Taylorlani is one of my best friends, and we’ve often spoken about concepts for portraits I might take of her. Their grungy, emo, all-black aesthetic is seemingly at odds with her pronounced love of pink. The first time we met, I thought “it would be so funny and beautiful to put you in the middle of a field of sunflowers”. Think Wednesday Addams in a sparkly pink jumping castle. But it makes sense. Pink often indicates a point of contrast where none should necessarily exist. Pink is not the opposite of black, they’re actually rather similar in terms of cultural capital, being used to advance protest and speak out on adversity.
Pink has long been utilised as a point of protest for women and queer people. From Barbie dolls to pussy hats at the women’s marches, it has had a significance in everyone’s lives, the shaping of our identities and our relationship to that identity.

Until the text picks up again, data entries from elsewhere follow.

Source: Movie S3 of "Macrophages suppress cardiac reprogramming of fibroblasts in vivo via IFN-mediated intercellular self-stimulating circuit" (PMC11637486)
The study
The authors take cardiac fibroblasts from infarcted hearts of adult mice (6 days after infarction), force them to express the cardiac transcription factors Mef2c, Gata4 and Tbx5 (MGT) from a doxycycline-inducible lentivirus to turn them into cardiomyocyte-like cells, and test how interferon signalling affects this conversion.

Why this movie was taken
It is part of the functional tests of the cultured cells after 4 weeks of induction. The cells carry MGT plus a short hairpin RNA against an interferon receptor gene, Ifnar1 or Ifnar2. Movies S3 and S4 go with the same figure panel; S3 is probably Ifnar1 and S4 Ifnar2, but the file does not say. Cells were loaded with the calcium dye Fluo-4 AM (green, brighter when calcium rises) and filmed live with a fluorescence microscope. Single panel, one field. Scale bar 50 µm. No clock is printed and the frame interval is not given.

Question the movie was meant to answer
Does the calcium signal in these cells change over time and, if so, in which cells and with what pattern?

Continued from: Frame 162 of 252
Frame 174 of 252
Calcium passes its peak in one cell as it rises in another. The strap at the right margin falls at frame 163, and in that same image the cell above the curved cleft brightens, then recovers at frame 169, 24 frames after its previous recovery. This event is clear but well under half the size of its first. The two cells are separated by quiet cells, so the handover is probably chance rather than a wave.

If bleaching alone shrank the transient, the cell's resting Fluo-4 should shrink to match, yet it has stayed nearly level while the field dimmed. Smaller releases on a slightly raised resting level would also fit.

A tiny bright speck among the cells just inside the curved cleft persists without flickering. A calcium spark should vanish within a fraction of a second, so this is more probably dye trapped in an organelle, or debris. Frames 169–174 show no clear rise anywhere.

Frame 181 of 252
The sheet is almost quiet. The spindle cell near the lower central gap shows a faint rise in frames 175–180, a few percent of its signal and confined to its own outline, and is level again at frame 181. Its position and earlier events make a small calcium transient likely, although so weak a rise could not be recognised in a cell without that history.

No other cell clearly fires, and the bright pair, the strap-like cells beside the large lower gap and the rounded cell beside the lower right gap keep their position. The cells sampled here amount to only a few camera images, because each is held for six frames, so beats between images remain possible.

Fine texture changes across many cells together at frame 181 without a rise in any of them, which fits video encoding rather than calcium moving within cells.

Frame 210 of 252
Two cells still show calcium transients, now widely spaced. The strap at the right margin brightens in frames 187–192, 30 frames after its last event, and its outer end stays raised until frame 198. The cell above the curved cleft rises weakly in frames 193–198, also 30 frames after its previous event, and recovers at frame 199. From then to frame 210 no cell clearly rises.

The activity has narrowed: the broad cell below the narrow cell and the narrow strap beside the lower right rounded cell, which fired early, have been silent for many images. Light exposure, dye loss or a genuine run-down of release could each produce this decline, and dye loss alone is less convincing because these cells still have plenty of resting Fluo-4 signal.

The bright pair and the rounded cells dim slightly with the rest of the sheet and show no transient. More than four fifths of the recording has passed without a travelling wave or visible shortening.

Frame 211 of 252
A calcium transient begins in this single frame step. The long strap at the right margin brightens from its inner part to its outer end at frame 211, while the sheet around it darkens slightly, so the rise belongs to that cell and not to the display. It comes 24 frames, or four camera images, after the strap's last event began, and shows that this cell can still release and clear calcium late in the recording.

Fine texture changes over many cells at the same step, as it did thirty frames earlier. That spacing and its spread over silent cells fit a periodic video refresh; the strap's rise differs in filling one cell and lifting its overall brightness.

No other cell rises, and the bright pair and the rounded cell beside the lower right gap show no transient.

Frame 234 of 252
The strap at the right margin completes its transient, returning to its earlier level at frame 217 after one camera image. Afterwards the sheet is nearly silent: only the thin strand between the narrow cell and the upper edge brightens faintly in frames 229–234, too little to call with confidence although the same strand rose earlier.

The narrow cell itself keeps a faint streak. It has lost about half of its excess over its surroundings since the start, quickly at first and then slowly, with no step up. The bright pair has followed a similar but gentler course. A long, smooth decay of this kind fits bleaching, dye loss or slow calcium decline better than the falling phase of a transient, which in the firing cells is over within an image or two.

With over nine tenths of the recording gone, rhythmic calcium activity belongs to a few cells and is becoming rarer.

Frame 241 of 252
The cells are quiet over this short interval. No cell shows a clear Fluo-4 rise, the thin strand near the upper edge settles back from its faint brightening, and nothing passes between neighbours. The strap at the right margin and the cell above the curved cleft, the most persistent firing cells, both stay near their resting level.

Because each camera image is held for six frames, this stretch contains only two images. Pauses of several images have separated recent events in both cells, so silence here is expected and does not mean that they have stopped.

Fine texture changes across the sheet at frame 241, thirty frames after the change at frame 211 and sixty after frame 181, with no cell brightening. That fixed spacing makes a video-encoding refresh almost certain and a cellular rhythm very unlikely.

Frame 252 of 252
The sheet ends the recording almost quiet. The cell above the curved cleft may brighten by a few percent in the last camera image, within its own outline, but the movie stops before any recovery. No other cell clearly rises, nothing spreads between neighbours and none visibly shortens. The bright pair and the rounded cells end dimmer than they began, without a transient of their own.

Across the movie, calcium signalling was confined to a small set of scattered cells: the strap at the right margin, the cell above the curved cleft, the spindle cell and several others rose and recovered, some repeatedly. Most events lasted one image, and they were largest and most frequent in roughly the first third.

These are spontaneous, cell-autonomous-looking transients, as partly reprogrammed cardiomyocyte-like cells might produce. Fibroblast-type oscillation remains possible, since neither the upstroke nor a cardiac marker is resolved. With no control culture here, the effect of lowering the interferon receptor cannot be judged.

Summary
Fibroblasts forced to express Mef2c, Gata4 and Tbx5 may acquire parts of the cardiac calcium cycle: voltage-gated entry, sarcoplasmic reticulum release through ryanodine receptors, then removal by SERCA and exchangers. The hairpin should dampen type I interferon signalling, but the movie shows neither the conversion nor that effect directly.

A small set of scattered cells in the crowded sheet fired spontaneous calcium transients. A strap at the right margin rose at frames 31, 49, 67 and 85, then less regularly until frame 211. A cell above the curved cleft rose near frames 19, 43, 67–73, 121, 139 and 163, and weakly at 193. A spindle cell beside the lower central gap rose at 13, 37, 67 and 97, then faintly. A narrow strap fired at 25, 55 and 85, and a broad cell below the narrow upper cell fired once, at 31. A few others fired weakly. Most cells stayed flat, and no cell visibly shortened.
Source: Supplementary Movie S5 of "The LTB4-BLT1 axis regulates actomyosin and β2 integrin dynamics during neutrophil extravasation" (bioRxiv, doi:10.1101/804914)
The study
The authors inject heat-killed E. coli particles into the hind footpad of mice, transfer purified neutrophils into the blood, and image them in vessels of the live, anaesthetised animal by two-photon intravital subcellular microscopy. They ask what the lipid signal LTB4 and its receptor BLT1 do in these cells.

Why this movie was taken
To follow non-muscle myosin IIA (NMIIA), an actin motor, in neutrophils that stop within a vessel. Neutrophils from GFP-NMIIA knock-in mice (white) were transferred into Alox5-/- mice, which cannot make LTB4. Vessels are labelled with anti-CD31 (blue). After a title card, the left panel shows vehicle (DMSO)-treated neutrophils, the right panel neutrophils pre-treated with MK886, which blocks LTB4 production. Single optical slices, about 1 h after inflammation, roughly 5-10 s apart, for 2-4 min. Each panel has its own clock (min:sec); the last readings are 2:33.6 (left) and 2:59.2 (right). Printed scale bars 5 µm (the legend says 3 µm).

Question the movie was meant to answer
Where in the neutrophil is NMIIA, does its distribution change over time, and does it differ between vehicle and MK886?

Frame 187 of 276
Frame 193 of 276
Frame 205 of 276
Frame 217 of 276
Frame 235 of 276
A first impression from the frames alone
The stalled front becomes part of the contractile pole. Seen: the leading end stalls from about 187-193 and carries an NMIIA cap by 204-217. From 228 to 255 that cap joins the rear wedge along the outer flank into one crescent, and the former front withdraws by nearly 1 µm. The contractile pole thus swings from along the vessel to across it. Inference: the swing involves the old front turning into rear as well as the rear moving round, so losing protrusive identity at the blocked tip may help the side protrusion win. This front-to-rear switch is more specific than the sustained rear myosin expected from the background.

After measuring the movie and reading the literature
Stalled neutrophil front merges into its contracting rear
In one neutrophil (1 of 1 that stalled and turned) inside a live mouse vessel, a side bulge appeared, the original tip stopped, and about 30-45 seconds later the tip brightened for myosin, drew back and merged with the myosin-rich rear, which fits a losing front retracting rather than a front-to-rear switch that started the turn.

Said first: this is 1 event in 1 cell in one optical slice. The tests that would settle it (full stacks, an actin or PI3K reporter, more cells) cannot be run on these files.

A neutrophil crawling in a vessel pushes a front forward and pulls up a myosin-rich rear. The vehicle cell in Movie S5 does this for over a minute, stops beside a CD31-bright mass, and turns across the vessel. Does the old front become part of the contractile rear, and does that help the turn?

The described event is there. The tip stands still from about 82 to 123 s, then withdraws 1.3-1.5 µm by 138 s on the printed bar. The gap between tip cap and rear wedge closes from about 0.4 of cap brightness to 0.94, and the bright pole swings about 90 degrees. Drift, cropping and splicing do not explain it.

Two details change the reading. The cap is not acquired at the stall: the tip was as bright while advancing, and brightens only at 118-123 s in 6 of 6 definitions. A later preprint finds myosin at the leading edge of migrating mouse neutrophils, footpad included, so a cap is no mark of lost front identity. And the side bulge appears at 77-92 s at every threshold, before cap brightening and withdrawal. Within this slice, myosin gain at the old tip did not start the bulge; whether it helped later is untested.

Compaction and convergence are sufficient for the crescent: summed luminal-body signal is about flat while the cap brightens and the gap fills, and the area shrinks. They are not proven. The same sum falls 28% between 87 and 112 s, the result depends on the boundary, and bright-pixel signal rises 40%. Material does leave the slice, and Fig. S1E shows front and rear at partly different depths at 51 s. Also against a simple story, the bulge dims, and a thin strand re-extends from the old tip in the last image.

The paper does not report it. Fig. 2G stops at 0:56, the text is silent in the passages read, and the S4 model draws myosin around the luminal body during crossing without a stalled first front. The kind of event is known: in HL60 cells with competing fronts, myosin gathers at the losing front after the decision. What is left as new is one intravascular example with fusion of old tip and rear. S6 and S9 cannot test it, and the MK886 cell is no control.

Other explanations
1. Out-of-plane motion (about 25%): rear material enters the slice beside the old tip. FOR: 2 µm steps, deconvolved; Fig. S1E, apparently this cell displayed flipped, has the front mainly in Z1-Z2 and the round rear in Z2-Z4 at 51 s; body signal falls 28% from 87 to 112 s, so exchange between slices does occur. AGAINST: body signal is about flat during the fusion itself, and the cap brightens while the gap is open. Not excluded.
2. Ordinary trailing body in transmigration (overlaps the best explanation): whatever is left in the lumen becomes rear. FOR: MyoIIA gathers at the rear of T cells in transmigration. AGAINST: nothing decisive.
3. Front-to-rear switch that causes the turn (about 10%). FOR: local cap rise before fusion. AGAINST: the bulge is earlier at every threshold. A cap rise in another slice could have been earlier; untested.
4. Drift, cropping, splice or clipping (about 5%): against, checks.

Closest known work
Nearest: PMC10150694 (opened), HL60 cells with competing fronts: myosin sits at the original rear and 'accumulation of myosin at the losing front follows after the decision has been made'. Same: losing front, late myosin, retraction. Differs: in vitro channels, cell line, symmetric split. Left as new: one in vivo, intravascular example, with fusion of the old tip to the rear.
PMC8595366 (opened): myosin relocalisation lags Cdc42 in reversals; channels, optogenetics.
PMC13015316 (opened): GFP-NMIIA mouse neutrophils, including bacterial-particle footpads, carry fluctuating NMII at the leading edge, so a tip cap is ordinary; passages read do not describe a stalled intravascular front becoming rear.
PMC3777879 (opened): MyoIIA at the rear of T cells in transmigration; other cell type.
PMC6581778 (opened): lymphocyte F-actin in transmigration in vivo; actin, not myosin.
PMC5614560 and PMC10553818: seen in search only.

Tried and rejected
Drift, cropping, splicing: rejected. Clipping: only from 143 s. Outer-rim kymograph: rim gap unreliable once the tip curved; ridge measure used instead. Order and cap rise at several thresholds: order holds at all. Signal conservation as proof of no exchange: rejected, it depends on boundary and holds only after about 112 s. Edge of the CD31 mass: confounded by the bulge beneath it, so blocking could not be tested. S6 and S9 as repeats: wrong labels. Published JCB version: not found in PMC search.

Pink has been a mark of luxury for a very long time. From Jackie Kennedy to Paris Hilton, there is an aspect of class and eloquence associated with the lighter shades. Although certain shades have been thought of as tacky and cheap. Pink is such a rich colour, if not only because each shade implies another set of political disposition.
Red is another colour that is widely antagonising – it represents passion, anger, sexuality, boldness and danger. There’s something to be said for pink as a watered-down red and how our treatment of both colours has reinforced archetypes of feminity – the Madonna-Whore complex and so on. If you take into account that red is just dark pink, it becomes really obvious that pink was at some stage hand selected from the colour wheel to represent a set of ideas in a way that blue, green or yellow aren’t.
Pink is a more divisive colour than most, simply because it represents ideas about identity and gender and carries the weight of its political implications. It is redefined and reimagined, individually and societally, over and over as attitudes toward identity and femininity grow and change. If I were to time travel 50 years in the future, the first thing I’d do is ask the nearest person if they like pink.